━━━ Excerpted data

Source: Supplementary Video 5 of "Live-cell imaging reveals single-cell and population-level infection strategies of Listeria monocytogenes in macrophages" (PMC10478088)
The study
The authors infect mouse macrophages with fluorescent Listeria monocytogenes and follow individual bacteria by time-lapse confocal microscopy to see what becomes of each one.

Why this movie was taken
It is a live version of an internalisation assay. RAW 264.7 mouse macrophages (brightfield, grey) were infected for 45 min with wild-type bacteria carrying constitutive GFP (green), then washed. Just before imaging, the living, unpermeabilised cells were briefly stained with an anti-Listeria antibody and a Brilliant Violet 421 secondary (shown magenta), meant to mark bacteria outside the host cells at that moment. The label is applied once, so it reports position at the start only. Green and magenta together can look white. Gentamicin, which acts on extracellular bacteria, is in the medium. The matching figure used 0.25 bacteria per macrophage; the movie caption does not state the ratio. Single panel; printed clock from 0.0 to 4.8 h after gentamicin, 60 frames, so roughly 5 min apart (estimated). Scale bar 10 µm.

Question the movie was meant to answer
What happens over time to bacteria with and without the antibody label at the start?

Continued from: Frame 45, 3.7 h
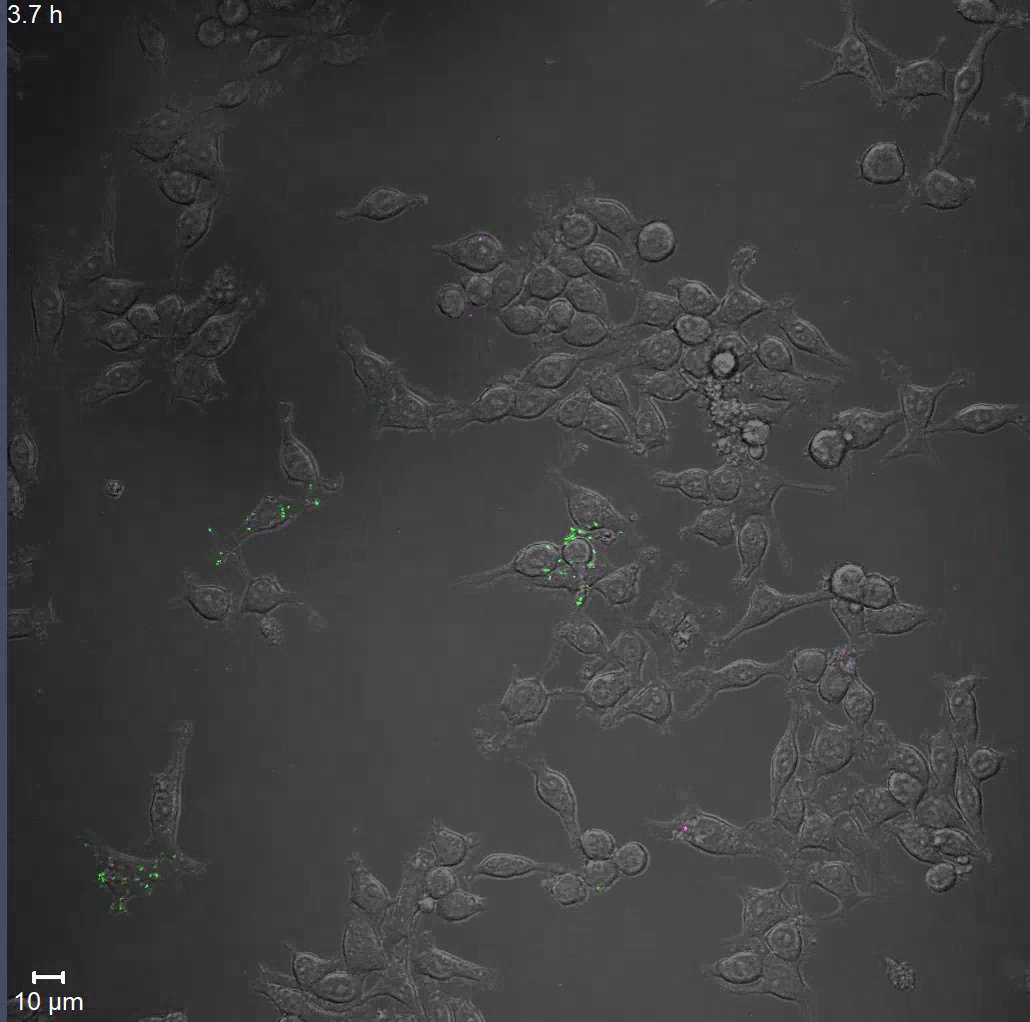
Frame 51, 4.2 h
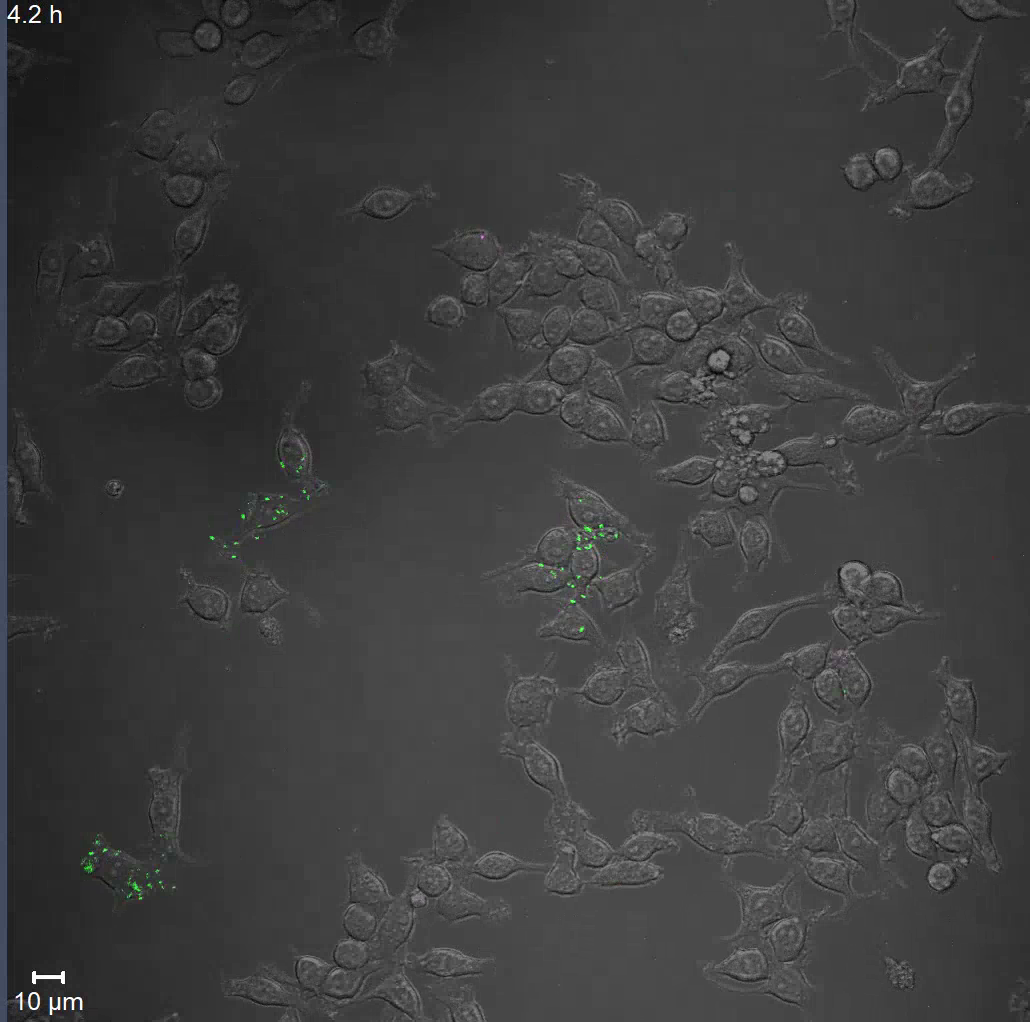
*Listeria* now probably occupies neighbours of two established hosts. Several GFP spots lie around the nucleus of the elongated macrophage's upper neighbour, where only single spots had been visible before. Below the central cluster, a spot reaches the lower neighbour's upper edge by 4.0 h and lies within its outline at 4.2 h. ActA-driven protrusions taken up by neighbours would explain this, but overlapping cells could still mislead. In macrophages, *Francisella* and *Salmonella* can also pass to a touching cell together with nibbled-off membrane (PMC4786409), so spread need not be ActA-driven.

The lower-left macrophage carries more, brighter spots, now massed at both ends, so replication probably continues, and small GFP spots reach the base of its neighbour. The lower-right daughters again show one small GFP spot, so its loss was probably focus; there is still no expansion there.

The apoptotic-looking cell's fragments disperse, and by 4.2 h vesicles overlie or sit within nearby macrophages, which may be engulfing them. Two rounded, GFP-free macrophages divide, by 3.8 and 4.1 h. The antibody spot on a lower macrophage has gone, so its attachment was at most brief.

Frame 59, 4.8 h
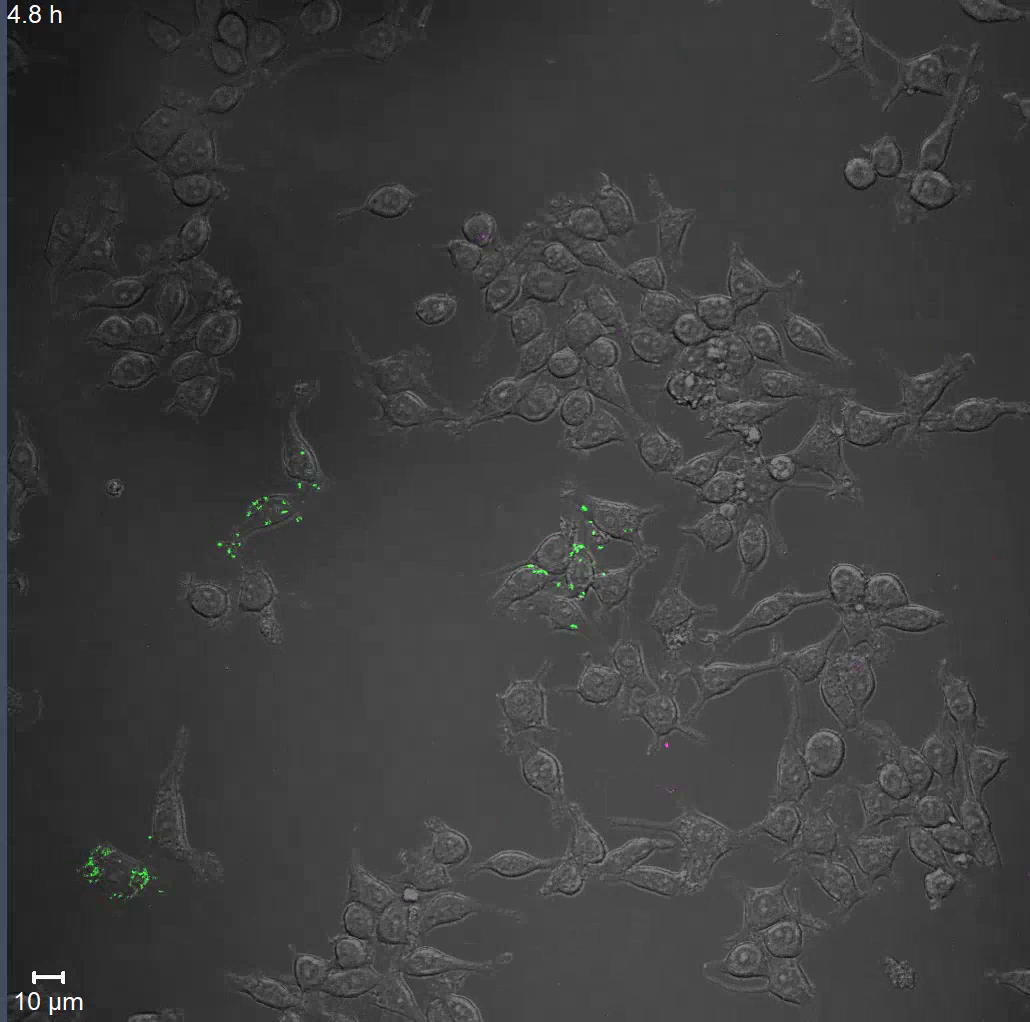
By the end, established *Listeria* infections persist in living macrophages, and the case for spread below the central cluster is firmer. One GFP spot stays with the lower neighbour as that cell reshapes and draws up toward the group, so it is probably inside or attached. The upper macrophage shifts aside with several spots near its trailing edge. In the elongated cell's neighbour, most bacteria now lie at its base near the contact, making entry of these less certain. The lower-left clumps look denser, fitting continued replication.

The antibody-only spot bordering the upper cluster stays with one daughter when its host divides by 4.6 h, still without expansion. The stained clump stays with the lower-right cells, which show no clear GFP at the end, and the labelled bacteria of both isolated pairs are no longer clearly visible; killing or focus could explain each loss. Obvious growth thus follows initially unlabelled bacteria, though few can be tracked.

The bright round body in the apoptotic debris breaks down by 4.7 h, and vesicles lie within neighbouring outlines, supporting engulfment.

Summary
Macrophages take *Listeria* into phagosomes. From other work, bacteria that break out into the cytosol multiply and spread on host actin, while gentamicin kills mainly those left outside. At 0.0 h a few macrophages carry GFP bacteria, some also antibody-labelled. For the first 0.6 h bacteria gather and scatter as their hosts crawl, with no clear growth. GFP then rises in the central and lower-left hosts from 0.7–1.7 h and in the elongated one mainly after about 1.5 h. By 4.8 h total GFP in and around each is about 7-fold (elongated), 11-fold (central) and 16-fold (lower-left) above its start, doubling about every 70 min. Growth and wide dispersal make cytosolic escape likely, though neither phagosome membrane nor actin is labelled; a companion movie shows *actA*-promoter activity 0.5–0.9 h after gentamicin. From 2.7–3.2 h single GFP spots accompany neighbours of the central and elongated hosts, with more by 4.2 h, so spread is probable, but overlap prevents proof. The three hosts show no obvious death by 4.8 h. Other macrophages keep dividing; one GFP-free cell breaks into vesicles from about 3 h.

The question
The movie answers partly. All three obvious expansions begin with GFP bacteria lacking clear antibody (0.0 h), grow by 1.7–2.9 h and persist at 4.8 h. Labelled bacteria do not expand comparably. Two at the contact of the pair beside the upper cluster stay GFP-positive as one to three spots for about 3 h, then vanish at 3.2 h; one in the pair beside the bottom cluster leaves a faint spot until its host divides at 3.4 h. So label does not mean prompt death, and the late losses could be killing or focus. The antibody-only spot bordering the upper cluster remains single from 0.0 to 4.8 h. But lack of label does not guarantee growth: GFP-only signals in the lower-right cell and at the top edge did not visibly expand. Growth would dilute the label, and loose particles and stained debris blur identification; one mass sat on the lower-left host and broke up by 1.9 h. Few bacteria can be tracked, so gentamicin killing of labelled bacteria is not shown.

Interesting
First, the three infections grow on different schedules: the central one expands fastest from 1.0–2.5 h and then slows, the lower-left one stalls at 2–3 h and then surges, and the elongated one starts late. Escape time or host restriction might differ between macrophages, though crowding and focus also distort totals. I am moderately sure of the difference, not the cause; z-stacks with a phagosome-damage reporter such as galectin-3 would test it.

Second, some apparent spread may not be transfer. GFP lies beside a cell behind the elongated macrophage from 2.2 to 3.4 h, but that pair looks clear at 4.8 h and bacteria then lie in the host's rear process. They may never have left that process, or may have been killed after release. Confidence is low; membrane-labelled recipients and an ActA mutant would help, the mutant also testing contact transfer of the kind seen for other bacteria in macrophages (PMC4786409).

Third, I saw no division in the three heavily infected hosts while many other macrophages divided, including hosts of non-expanding bacteria. Infection might delay the cell cycle, but three cells could do this by chance. Confidence is low; a FUCCI reporter in many infected and uninfected cells would test it.

━━━━━━

_What is being asked_
The records above must be retyped exactly. Please omit the pictures.

_Written answer_
Source: Supplementary Video 5 of "Live-cell imaging reveals single-cell and population-level infection strategies of Listeria monocytogenes in macrophages" (PMC10478088)
The study
The authors infect mouse macrophages with fluorescent Listeria monocytogenes and follow individual bacteria by time-lapse confocal microscopy to see what becomes of each one.

Why this movie was taken
It is a live version of an internalisation assay. RAW 264.7 mouse macrophages (brightfield, grey) were infected for 45 min with wild-type bacteria carrying constitutive GFP (green), then washed. Just before imaging, the living, unpermeabilised cells were briefly stained with an anti-Listeria antibody and a Brilliant Violet 421 secondary (shown magenta), meant to mark bacteria outside the host cells at that moment. The label is applied once, so it reports position at the start only. Green and magenta together can look white. Gentamicin, which acts on extracellular bacteria, is in the medium. The matching figure used 0.25 bacteria per macrophage; the movie caption does not state the ratio. Single panel; printed clock from 0.0 to 4.8 h after gentamicin, 60 frames, so roughly 5 min apart (estimated). Scale bar 10 µm.

Question the movie was meant to answer
What happens over time to bacteria with and without the antibody label at the start?

Continued from: Frame 45, 3.7 h
Frame 51, 4.2 h
*Listeria* now probably occupies neighbours of two established hosts. Several GFP spots lie around the nucleus of the elongated macrophage's upper neighbour, where only single spots had been visible before. Below the central cluster, a spot reaches the lower neighbour's upper edge by 4.0 h and lies within its outline at 4.2 h. ActA-driven protrusions taken up by neighbours would explain this, but overlapping cells could still mislead. In macrophages, *Francisella* and *Salmonella* can also pass to a touching cell together with nibbled-off membrane (PMC4786409), so spread need not be ActA-driven.

The lower-left macrophage carries more, brighter spots, now massed at both ends, so replication probably continues, and small GFP spots reach the base of its neighbour. The lower-right daughters again show one small GFP spot, so its loss was probably focus; there is still no expansion there.

The apoptotic-looking cell's fragments disperse, and by 4.2 h vesicles overlie or sit within nearby macrophages, which may be engulfing them. Two rounded, GFP-free macrophages divide, by 3.8 and 4.1 h. The antibody spot on a lower macrophage has gone, so its attachment was at most brief.

Frame 59, 4.8 h
By the end, established *Listeria* infections persist in living macrophages, and the case for spread below the central cluster is firmer. One GFP spot stays with the lower neighbour as that cell reshapes and draws up toward the group, so it is probably inside or attached. The upper macrophage shifts aside with several spots near its trailing edge. In the elongated cell's neighbour, most bacteria now lie at its base near the contact, making entry of these less certain. The lower-left clumps look denser, fitting continued replication.

The antibody-only spot bordering the upper cluster stays with one daughter when its host divides by 4.6 h, still without expansion. The stained clump stays with the lower-right cells, which show no clear GFP at the end, and the labelled bacteria of both isolated pairs are no longer clearly visible; killing or focus could explain each loss. Obvious growth thus follows initially unlabelled bacteria, though few can be tracked.

The bright round body in the apoptotic debris breaks down by 4.7 h, and vesicles lie within neighbouring outlines, supporting engulfment.

Summary
Macrophages take *Listeria* into phagosomes. From other work, bacteria that break out into the cytosol multiply and spread on host actin, while gentamicin kills mainly those left outside. At 0.0 h a few macrophages carry GFP bacteria, some also antibody-labelled. For the first 0.6 h bacteria gather and scatter as their hosts crawl, with no clear growth. GFP then rises in the central and lower-left hosts from 0.7–1.7 h and in the elongated one mainly after about 1.5 h. By 4.8 h total GFP in and around each is about 7-fold (elongated), 11-fold (central) and 16-fold (lower-left) above its start, doubling about every 70 min. Growth and wide dispersal make cytosolic escape likely, though neither phagosome membrane nor actin is labelled; a companion movie shows *actA*-promoter activity 0.5–0.9 h after gentamicin. From 2.7–3.2 h single GFP spots accompany neighbours of the central and elongated hosts, with more by 4.2 h, so spread is probable, but overlap prevents proof. The three hosts show no obvious death by 4.8 h. Other macrophages keep dividing; one GFP-free cell breaks into vesicles from about 3 h.

The question
The movie answers partly. All three obvious expansions begin with GFP bacteria lacking clear antibody (0.0 h), grow by 1.7–2.9 h and persist at 4.8 h. Labelled bacteria do not expand comparably. Two at the contact of the pair beside the upper cluster stay GFP-positive as one to three spots for about 3 h, then vanish at 3.2 h; one in the pair beside the bottom cluster leaves a faint spot until its host divides at 3.4 h. So label does not mean prompt death, and the late losses could be killing or focus. The antibody-only spot bordering the upper cluster remains single from 0.0 to 4.8 h. But lack of label does not guarantee growth: GFP-only signals in the lower-right cell and at the top edge did not visibly expand. Growth would dilute the label, and loose particles and stained debris blur identification; one mass sat on the lower-left host and broke up by 1.9 h. Few bacteria can be tracked, so gentamicin killing of labelled bacteria is not shown.

Interesting
First, the three infections grow on different schedules: the central one expands fastest from 1.0–2.5 h and then slows, the lower-left one stalls at 2–3 h and then surges, and the elongated one starts late. Escape time or host restriction might differ between macrophages, though crowding and focus also distort totals. I am moderately sure of the difference, not the cause; z-stacks with a phagosome-damage reporter such as galectin-3 would test it.

Second, some apparent spread may not be transfer. GFP lies beside a cell behind the elongated macrophage from 2.2 to 3.4 h, but that pair looks clear at 4.8 h and bacteria then lie in the host's rear process. They may never have left that process, or may have been killed after release. Confidence is low; membrane-labelled recipients and an ActA mutant would help, the mutant also testing contact transfer of the kind seen for other bacteria in macrophages (PMC4786409).

Third, I saw no division in the three heavily infected hosts while many other macrophages divided, including hosts of non-expanding bacteria. Infection might delay the cell cycle, but three cells could do this by chance. Confidence is low; a FUCCI reporter in many infected and uninfected cells would test it.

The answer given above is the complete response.